**Source information**.
================

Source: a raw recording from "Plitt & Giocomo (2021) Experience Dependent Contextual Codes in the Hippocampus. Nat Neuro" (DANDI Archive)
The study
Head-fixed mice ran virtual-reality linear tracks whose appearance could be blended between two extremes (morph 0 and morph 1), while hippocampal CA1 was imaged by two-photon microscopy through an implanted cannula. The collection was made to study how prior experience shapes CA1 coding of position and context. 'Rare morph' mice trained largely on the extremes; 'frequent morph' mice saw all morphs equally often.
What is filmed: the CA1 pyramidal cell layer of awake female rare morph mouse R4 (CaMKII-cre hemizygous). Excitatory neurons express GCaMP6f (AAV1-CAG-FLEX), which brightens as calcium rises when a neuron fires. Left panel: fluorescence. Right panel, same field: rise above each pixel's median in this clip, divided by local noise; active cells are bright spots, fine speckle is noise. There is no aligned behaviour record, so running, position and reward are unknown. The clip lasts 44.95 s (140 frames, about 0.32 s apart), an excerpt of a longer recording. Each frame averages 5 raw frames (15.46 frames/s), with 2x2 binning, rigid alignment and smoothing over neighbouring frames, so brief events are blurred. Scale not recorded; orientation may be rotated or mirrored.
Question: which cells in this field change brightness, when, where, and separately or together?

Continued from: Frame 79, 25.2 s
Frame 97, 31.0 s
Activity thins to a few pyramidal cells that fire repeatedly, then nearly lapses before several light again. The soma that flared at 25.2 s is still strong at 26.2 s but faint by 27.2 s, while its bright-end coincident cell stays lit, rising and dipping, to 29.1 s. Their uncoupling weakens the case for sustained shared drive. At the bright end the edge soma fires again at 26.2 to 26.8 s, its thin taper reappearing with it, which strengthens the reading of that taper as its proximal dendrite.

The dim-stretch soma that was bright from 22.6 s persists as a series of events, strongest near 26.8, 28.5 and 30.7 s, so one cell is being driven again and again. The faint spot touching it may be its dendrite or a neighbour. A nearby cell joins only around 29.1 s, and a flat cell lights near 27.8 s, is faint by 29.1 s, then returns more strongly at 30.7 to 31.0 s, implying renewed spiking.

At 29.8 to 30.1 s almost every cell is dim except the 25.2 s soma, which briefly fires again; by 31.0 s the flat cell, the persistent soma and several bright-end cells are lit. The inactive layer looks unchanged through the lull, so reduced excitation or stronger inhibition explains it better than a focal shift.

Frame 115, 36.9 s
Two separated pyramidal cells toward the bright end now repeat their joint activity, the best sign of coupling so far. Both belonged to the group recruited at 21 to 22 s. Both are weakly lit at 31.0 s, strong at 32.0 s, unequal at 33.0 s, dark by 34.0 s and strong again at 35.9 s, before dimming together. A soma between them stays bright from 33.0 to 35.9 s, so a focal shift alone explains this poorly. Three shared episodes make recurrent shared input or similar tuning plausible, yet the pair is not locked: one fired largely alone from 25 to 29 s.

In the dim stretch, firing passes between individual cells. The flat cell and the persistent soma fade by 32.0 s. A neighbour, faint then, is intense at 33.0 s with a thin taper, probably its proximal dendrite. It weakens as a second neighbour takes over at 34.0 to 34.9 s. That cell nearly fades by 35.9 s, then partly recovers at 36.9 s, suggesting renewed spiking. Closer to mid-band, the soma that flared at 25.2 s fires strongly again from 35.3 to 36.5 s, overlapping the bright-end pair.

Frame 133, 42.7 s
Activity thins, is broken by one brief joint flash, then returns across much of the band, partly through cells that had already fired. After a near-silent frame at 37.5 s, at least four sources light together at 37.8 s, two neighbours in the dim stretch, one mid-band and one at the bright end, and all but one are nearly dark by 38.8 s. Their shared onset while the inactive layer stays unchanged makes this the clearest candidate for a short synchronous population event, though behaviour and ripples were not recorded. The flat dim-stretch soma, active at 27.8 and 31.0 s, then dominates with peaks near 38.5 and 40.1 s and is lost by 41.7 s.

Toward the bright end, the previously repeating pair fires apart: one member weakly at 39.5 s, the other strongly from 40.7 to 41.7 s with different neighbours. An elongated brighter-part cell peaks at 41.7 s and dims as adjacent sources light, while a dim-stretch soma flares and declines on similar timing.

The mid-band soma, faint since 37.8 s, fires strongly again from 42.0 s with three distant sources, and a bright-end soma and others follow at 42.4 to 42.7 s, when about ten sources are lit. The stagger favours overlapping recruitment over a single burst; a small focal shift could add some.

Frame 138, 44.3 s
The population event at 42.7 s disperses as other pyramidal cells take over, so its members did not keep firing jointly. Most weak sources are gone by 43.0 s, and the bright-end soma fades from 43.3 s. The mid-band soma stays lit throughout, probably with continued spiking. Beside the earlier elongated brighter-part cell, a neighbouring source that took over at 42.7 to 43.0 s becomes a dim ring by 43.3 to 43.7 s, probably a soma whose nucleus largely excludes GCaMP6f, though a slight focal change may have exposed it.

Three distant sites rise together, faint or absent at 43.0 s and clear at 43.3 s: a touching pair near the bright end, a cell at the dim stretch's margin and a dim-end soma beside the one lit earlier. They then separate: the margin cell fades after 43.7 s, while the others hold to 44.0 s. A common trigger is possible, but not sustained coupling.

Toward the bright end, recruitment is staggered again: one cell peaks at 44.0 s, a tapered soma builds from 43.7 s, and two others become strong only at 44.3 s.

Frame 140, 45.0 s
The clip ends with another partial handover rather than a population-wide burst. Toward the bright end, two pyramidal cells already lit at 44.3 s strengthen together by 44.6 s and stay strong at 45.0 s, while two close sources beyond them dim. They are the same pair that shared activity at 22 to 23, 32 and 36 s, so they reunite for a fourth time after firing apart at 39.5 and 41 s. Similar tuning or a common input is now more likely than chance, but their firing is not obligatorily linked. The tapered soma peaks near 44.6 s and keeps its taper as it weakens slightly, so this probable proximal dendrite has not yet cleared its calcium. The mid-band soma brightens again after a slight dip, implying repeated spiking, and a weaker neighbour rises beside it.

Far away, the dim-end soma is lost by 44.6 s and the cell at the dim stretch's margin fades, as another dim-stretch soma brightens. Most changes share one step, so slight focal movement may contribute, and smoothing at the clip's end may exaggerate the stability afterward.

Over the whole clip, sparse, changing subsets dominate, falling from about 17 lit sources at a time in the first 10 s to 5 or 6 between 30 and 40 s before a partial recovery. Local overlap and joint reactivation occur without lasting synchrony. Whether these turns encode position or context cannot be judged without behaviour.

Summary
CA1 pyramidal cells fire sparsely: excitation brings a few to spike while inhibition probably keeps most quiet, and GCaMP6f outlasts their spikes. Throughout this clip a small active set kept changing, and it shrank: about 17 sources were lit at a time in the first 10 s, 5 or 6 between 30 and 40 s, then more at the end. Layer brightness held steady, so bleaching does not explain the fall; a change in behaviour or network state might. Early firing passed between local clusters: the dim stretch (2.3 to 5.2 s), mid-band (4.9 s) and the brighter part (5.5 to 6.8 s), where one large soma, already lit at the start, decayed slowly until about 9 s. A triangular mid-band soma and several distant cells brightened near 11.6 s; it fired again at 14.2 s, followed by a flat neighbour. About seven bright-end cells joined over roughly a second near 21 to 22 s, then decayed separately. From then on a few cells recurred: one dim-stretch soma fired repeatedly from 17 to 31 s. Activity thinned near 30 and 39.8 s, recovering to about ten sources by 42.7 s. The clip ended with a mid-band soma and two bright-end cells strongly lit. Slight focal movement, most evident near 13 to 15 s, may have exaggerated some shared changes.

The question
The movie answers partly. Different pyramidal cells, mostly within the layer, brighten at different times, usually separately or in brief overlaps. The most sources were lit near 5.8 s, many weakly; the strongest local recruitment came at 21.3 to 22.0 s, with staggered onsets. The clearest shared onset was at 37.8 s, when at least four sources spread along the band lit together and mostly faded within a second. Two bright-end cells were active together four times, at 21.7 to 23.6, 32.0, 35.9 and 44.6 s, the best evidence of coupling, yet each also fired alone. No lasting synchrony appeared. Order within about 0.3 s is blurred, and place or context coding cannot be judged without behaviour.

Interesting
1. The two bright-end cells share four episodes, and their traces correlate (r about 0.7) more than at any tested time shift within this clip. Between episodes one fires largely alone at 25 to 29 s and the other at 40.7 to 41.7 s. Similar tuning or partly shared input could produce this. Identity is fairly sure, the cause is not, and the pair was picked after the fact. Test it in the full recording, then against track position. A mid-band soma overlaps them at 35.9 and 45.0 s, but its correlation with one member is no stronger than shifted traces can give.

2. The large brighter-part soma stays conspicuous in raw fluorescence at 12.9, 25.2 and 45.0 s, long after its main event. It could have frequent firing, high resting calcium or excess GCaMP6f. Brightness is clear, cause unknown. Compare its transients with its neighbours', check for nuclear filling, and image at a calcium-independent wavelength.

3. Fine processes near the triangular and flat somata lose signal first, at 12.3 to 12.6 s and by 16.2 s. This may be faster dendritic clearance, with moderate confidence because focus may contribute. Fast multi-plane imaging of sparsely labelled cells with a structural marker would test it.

================

**Your goal**. Return all lines from the entries that contain the string "study".

**Task response**.
The study
Head-fixed mice ran virtual-reality linear tracks whose appearance could be blended between two extremes (morph 0 and morph 1), while hippocampal CA1 was imaged by two-photon microscopy through an implanted cannula. The collection was made to study how prior experience shapes CA1 coding of position and context. 'Rare morph' mice trained largely on the extremes; 'frequent morph' mice saw all morphs equally often.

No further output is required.